[Collected data entries]
• • •

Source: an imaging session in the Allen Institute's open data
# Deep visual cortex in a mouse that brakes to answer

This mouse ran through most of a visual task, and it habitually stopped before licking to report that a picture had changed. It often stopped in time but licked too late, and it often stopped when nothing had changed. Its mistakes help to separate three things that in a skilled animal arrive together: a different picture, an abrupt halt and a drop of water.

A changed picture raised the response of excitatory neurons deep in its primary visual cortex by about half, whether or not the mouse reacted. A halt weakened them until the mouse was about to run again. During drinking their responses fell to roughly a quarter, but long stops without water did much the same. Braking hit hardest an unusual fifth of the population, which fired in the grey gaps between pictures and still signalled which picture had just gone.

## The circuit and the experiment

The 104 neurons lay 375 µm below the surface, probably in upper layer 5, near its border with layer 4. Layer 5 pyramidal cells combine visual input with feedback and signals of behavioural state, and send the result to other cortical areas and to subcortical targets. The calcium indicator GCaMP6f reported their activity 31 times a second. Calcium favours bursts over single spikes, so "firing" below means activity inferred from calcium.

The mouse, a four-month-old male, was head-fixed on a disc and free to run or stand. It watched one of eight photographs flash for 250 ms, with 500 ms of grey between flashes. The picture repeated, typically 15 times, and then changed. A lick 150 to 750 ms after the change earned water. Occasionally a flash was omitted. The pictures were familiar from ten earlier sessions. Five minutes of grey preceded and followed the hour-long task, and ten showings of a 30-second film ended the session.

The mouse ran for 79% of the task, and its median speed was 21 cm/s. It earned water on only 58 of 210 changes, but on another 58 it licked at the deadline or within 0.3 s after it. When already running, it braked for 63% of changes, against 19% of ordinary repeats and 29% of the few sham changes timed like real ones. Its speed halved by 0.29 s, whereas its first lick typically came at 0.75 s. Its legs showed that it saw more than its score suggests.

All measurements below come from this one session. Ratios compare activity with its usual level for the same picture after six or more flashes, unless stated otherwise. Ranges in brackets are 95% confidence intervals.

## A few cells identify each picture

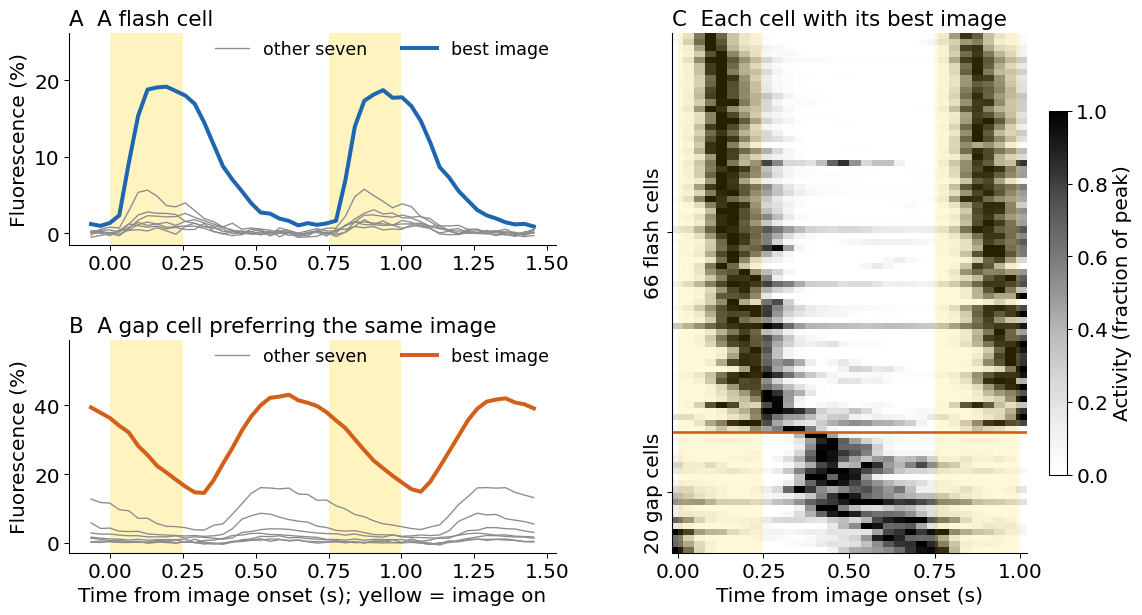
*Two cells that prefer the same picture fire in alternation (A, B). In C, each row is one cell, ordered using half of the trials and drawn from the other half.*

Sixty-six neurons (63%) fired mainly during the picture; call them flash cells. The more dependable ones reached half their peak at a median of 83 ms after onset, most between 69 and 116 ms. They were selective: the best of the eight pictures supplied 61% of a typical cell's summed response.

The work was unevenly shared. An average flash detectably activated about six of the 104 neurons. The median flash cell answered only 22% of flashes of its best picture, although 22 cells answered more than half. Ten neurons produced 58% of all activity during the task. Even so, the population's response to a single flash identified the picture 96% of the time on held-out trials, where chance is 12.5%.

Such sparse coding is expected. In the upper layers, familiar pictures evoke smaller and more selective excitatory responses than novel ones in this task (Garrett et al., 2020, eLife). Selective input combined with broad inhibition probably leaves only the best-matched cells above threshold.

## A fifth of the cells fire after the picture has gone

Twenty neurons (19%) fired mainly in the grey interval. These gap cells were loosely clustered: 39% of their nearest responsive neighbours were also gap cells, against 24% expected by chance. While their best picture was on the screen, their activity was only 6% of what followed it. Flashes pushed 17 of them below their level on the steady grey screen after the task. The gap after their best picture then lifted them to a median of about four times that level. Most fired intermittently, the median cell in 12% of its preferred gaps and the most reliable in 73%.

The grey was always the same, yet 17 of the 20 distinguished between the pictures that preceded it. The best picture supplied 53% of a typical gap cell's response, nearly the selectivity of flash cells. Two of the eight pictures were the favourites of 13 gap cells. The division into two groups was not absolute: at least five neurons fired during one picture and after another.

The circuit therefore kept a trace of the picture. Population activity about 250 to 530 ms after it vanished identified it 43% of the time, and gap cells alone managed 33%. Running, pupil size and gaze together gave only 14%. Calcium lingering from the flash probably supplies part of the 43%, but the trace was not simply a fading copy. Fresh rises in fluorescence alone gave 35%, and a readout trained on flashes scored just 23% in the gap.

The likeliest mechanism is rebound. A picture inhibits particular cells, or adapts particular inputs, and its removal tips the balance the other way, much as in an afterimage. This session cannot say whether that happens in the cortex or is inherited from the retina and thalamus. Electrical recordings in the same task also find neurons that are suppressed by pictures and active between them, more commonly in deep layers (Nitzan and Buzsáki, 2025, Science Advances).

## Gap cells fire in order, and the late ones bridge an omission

• • •

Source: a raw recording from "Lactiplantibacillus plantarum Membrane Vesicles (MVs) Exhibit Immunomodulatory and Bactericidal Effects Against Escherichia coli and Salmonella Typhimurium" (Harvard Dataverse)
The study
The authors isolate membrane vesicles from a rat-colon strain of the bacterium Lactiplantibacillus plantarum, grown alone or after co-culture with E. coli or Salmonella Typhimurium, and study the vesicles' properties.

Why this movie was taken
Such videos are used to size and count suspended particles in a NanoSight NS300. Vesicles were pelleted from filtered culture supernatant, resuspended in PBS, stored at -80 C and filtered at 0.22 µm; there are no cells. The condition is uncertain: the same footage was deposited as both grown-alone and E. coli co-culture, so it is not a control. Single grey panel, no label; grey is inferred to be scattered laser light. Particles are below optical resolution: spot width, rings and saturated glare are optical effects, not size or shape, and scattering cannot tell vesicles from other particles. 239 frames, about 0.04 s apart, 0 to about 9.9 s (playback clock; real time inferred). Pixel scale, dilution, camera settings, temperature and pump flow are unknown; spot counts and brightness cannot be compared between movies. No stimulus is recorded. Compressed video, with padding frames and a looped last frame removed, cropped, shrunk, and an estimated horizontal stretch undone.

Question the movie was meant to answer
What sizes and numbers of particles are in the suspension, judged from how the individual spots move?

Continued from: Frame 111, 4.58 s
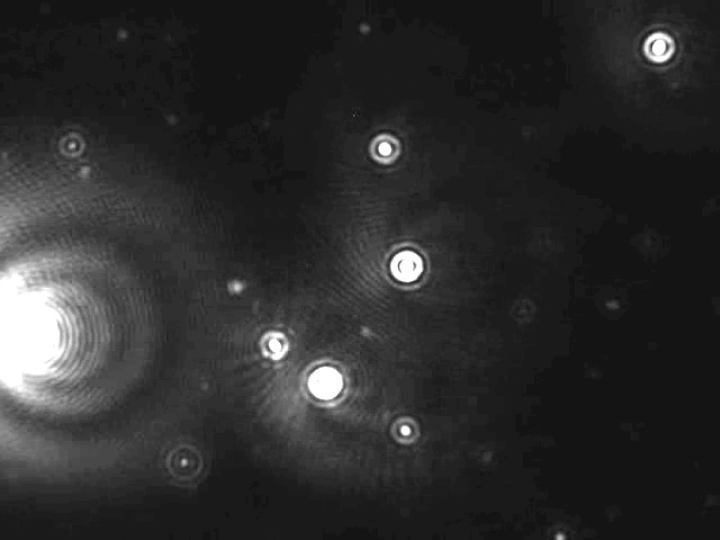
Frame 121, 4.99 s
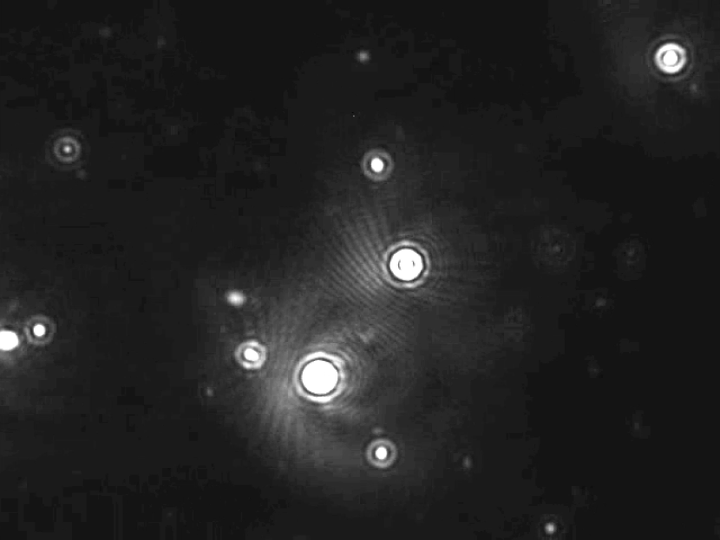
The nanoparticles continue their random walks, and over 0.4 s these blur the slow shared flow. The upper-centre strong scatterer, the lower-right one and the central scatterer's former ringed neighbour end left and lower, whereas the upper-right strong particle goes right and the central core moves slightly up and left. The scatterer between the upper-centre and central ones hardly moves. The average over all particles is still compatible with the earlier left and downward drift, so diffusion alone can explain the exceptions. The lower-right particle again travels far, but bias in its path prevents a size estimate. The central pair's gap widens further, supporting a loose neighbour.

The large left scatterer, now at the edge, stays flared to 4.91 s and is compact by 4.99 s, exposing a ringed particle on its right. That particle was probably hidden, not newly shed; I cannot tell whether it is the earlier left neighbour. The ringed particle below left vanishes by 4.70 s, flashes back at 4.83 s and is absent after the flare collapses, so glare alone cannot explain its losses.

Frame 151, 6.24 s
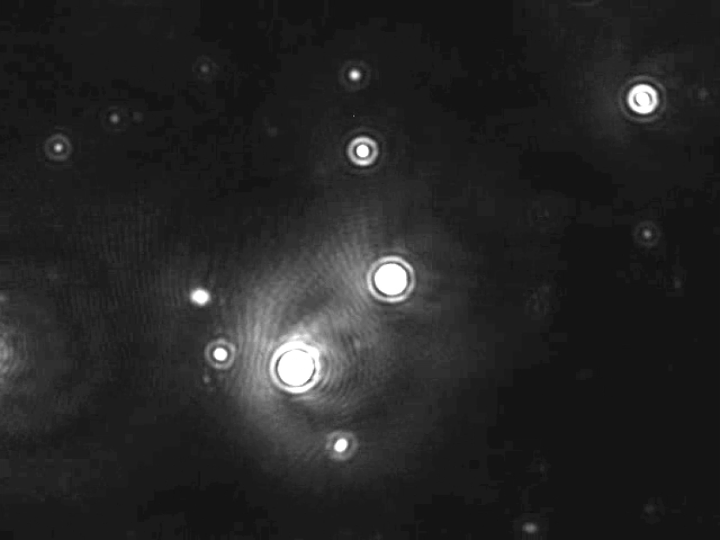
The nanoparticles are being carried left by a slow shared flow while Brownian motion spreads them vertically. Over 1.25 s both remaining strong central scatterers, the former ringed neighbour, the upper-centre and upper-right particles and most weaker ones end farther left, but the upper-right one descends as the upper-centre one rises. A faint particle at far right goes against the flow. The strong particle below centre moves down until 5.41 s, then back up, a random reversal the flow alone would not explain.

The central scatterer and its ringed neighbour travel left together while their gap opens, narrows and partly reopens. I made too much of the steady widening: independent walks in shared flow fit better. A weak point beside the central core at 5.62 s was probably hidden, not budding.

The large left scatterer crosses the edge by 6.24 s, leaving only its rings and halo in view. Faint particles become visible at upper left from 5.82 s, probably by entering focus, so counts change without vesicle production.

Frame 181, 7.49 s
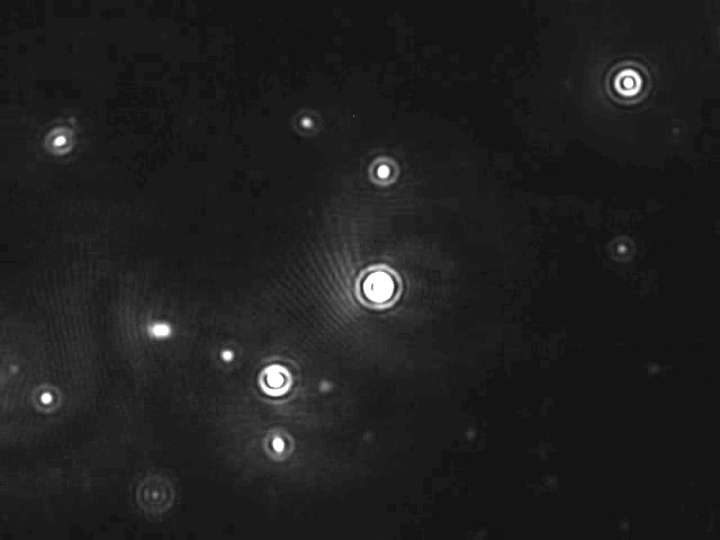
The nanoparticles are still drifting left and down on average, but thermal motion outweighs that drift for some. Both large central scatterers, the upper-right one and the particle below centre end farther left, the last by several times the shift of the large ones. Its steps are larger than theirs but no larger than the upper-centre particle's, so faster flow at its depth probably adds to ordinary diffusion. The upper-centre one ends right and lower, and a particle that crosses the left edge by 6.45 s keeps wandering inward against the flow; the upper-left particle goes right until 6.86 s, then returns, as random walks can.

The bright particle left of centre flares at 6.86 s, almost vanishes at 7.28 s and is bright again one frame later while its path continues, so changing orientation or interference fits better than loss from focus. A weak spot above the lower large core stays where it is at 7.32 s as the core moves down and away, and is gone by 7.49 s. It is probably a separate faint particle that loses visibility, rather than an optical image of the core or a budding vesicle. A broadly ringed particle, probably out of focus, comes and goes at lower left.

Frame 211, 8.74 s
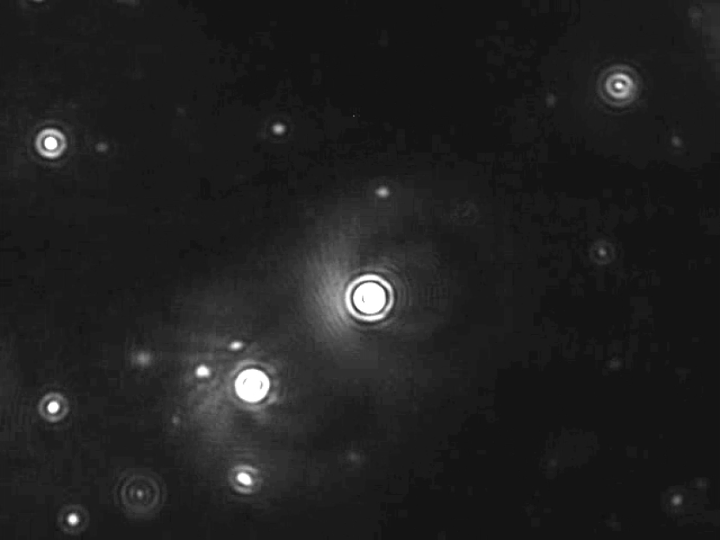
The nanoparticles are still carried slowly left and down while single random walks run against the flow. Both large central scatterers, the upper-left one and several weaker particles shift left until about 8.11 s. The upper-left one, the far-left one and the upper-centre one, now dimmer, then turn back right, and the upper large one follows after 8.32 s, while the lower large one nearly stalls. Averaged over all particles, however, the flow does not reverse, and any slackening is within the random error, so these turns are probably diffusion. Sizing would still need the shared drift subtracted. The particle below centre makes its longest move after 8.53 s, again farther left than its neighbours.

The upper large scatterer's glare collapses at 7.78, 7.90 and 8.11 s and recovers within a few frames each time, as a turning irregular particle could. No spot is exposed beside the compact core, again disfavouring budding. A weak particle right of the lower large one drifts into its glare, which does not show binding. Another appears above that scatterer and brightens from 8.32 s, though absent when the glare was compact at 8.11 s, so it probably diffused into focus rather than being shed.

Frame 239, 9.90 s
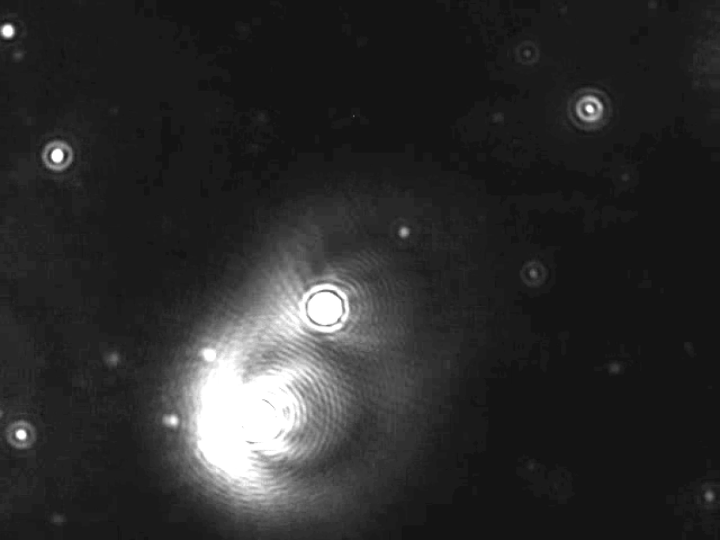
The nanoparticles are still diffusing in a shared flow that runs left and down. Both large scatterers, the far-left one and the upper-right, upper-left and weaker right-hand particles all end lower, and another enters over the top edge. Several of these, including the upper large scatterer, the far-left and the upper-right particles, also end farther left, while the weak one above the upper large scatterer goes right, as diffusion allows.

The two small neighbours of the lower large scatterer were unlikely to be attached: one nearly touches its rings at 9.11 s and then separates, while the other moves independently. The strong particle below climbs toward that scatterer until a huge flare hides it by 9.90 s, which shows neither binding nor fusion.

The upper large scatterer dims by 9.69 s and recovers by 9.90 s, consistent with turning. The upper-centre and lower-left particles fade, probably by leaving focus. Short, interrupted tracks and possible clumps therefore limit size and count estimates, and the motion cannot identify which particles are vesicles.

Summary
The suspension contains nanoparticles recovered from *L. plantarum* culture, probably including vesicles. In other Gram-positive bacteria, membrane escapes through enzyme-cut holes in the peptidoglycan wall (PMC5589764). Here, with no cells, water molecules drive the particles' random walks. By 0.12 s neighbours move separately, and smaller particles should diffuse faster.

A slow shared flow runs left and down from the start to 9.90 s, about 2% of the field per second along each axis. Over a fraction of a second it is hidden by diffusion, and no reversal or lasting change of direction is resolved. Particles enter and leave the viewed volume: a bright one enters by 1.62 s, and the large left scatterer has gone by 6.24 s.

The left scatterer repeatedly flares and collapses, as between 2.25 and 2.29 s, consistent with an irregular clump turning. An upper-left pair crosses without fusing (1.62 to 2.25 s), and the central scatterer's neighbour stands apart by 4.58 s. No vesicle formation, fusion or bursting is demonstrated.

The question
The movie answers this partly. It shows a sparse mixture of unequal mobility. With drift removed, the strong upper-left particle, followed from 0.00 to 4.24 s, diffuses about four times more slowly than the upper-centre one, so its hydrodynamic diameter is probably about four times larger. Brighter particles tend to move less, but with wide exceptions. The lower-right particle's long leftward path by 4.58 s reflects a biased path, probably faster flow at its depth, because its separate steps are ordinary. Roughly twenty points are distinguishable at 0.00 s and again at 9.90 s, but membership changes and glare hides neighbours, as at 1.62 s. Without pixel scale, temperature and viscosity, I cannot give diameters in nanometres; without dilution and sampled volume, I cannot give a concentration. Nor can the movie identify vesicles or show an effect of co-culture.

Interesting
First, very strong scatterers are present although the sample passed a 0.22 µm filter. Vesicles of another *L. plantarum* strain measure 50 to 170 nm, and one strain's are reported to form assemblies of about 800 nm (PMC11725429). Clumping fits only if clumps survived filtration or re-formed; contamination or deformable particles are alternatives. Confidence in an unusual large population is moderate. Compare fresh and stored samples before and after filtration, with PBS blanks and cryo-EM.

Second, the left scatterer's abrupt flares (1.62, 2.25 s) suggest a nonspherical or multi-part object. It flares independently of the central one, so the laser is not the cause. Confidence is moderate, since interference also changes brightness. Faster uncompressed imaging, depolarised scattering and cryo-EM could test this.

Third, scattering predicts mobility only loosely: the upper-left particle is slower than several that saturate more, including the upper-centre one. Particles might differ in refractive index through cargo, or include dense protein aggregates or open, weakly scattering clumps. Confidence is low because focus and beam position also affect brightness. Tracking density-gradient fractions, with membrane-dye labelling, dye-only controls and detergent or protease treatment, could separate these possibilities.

• • •

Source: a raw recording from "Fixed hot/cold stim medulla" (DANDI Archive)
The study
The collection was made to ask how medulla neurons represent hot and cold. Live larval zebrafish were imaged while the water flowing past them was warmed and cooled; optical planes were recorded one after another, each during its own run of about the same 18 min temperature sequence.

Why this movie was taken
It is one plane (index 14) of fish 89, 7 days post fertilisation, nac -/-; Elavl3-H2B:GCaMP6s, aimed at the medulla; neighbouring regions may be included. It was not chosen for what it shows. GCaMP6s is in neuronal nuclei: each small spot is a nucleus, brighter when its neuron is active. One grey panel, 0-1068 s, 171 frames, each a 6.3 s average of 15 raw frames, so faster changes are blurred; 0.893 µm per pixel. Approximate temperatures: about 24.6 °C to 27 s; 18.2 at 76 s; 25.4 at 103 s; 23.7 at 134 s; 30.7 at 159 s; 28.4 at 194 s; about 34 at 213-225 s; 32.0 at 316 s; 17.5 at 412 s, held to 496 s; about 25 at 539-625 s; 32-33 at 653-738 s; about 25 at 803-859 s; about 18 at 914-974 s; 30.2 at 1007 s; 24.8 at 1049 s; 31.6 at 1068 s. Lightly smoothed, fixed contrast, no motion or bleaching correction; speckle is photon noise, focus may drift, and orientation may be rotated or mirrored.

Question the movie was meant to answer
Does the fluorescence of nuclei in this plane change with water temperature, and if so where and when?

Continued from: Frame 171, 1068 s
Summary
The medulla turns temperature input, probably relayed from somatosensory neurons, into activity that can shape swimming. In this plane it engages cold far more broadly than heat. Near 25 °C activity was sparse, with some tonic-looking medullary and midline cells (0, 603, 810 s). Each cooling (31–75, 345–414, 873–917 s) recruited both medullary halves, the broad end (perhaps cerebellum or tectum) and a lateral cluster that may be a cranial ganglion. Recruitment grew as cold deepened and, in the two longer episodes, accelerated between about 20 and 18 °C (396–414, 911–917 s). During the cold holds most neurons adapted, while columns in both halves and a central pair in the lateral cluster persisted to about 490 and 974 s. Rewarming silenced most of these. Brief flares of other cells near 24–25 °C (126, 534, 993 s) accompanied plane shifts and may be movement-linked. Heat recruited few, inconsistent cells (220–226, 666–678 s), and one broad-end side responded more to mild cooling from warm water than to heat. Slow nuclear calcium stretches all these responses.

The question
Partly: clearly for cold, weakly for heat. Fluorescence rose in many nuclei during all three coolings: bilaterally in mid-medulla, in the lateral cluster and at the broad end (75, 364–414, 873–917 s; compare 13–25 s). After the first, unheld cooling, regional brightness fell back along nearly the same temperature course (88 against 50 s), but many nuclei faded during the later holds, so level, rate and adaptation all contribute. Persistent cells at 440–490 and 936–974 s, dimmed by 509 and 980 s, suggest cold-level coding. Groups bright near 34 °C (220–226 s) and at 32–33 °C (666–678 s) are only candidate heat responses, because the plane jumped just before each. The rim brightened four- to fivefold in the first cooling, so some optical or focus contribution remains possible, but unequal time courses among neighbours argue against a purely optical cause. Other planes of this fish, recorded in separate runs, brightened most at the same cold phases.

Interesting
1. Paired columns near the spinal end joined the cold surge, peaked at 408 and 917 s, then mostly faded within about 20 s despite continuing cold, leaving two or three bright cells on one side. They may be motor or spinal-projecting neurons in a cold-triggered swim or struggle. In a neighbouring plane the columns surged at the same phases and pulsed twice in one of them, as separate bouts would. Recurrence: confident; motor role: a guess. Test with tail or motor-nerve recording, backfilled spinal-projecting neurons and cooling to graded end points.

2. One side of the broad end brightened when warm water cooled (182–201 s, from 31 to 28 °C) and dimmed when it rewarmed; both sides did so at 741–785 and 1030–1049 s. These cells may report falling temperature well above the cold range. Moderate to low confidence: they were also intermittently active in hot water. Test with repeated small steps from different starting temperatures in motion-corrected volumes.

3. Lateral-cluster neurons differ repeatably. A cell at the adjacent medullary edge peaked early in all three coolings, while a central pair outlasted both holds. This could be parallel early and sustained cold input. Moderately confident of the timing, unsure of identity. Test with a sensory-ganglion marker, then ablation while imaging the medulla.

• • •

▸ PROMPT
Pick out and copy the lines of the entries that hold the string "Continued".

▸ RESULT
Continued from: Frame 111, 4.58 s
Continued from: Frame 171, 1068 s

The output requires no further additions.